Rebels tighten grip on Tripoli

Gaddafi forces pushed to southern outskirts of Libyan capital following street-to-street rebel onslaught.

Tripoli

A street-by-street rebel onslaught has pushed the remnants of Muammar Gaddafi’s army to the southern outskirts of Tripoli, securing nearly all of the capital and closing in on victory.

By late Friday, rebel troops using automatic weapons and trucks mounted with anti-aircraft guns and field artillery had control of the Abu Salim district and was pushing further south, into the Salaheddin and Tartouk areas.

The fiercest remaining pocket of resistance was in Tartouk, around the barracks of the Khamis Brigade, considered Gaddafi’s best-trained fighting force.

At around 7 pm, a crowd of civilians and rebels near the barracks scattered under rifle fire coming from nearby residential buildings.

Rebels responded in force, turning their guns in the direction of suspected snipers and blasting chunks out of the buildings’ concrete facades.

More loyalist fire came from other directions and the barracks, indicating that rebels were still battling for control of one of the final bastions of Gaddafi’s military power in the capital.

Hospitals under siege

The fighting has triggered a humanitarian crisis with hospitals struggling to cope with the flood of wounded as supplies run scarce.

The putrefying bodies of around 80 people were found in a hospital on Friday, apparently the unlucky victims of fighting that prevented the wounded from being treated, reported AFP news agency.


Tripoli hospitals struggle to cope with injuries

Doctors at the hospital in Abu Salim said snipers loyal to Gaddafi kept new patients and health care workers away from the facility.

A lack of supplies, nurses and surgeons has contributed to the difficulties in dealing with the injured.

“It is a disaster,” said medical-student-turned-nurse Mohammed Yunis.

“There is no more medicine in the hospital, no more medical personnel. They all left for fear of the snipers.”

Yunis said numerous bodies had already been removed from the hospital.

“There have been hundreds of deaths (in Tripoli) in recent days,” he said, visibly shaken.

NATO targets Sirte

Elsewhere in the country, British warplanes struck a large bunker in Gaddafi’s hometown of Sirte, as NATO turned its attention to loyalist forces battling advancing Libyan rebels in the area, according to the Associated Press news agency. 

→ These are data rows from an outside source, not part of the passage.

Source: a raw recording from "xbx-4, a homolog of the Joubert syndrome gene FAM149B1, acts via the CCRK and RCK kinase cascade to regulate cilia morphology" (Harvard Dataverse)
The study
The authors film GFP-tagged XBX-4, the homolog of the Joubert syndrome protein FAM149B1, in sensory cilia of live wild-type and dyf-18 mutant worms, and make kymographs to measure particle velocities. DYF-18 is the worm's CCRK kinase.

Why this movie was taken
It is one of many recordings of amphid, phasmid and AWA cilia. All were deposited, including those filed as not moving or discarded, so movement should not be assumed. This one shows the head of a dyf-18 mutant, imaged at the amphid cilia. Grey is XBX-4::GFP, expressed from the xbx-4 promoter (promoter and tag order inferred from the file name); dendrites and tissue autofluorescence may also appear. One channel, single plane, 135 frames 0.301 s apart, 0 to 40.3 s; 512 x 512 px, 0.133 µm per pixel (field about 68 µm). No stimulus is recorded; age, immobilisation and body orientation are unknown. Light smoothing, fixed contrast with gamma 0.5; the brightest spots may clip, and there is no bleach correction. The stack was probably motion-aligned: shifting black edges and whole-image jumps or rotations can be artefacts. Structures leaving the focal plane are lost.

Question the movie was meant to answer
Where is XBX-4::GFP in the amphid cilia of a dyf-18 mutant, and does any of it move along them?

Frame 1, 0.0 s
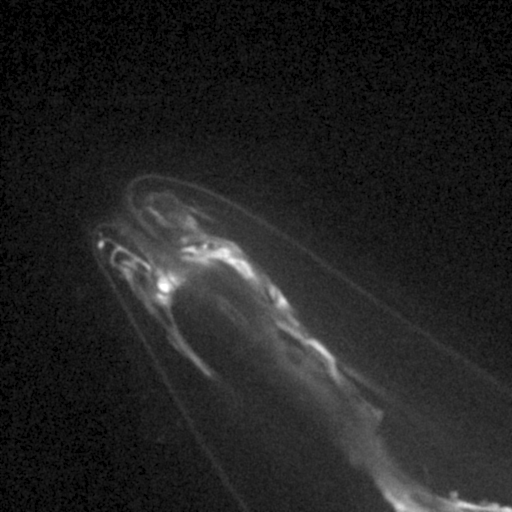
The system is the bundle of sensory cilia at the nose of a dyf-18 mutant worm. Each amphid neuron sends a long dendrite forward, and a cilium grows from its tip toward the nose. Kinesin-2 motors normally carry intraflagellar transport (IFT) trains out along the axonemal microtubules, and dynein brings them back. In other work, loss of the kinase DYF-18 (CCRK) or of DYF-5, the kinase thought to act downstream of it, disturbs IFT and cilium length and shape. The movie asks where XBX-4::GFP resides without DYF-18, and whether it travels along the cilia.

At the start, the neurons hold XBX-4 unevenly. One amphid bundle, probably the nearer in focus, carries strong signal in its anterior strands, likely cilia and their bases, and in thinner tracts behind them that are probably dendrites. Across the head, a bright knot joins a tapering posterior process, perhaps the other amphid or a neighbouring sensory ending. Ahead of it, fine filaments loop back near the lip, ending close to a bright spot. These could be misshapen or elongated cilia, but normally curved endings or overlapping neurons would look similar. XBX-4 therefore apparently reaches ciliary regions without DYF-18, although no second marker separates axoneme from base. A single frame cannot distinguish moving trains from static accumulations.

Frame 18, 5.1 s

In London, Liam Fox, the defence secretary, said some elements of the Gaddafi regime were in Sirte “where they are still continuing to wage war on the people of Libya”. 

He said NATO would continue to strike at the Gaddafi’s forces’ military capability. 

“The regime needs to recognize that the game is up,” Fox said.

The rebels have offered a reward to anyone who kills or captures the 69-year-old Gaddafi, whose whereabouts and those of his powerful sons remain unknown.

Despite the ongoing clashes, Sean Foley, a scholar at the Institute of Islamic Thought and Civilisation in Malaysia, said the rebels had overcome hurdles in six months to remove a “well-entrenched” regime.

“This is an opposition force that only six months ago didn’t exist,” he told Al Jazeera.

“Over the last six months it has built an impressive array of allies around the world, and it’s fought a war on the ground against a well-entrenched, well-financed and well-thought out opposition and government.

“This opposition and government-in-waiting has been extremely impressive. It seems to be only a matter of time before they finish what they need to do.”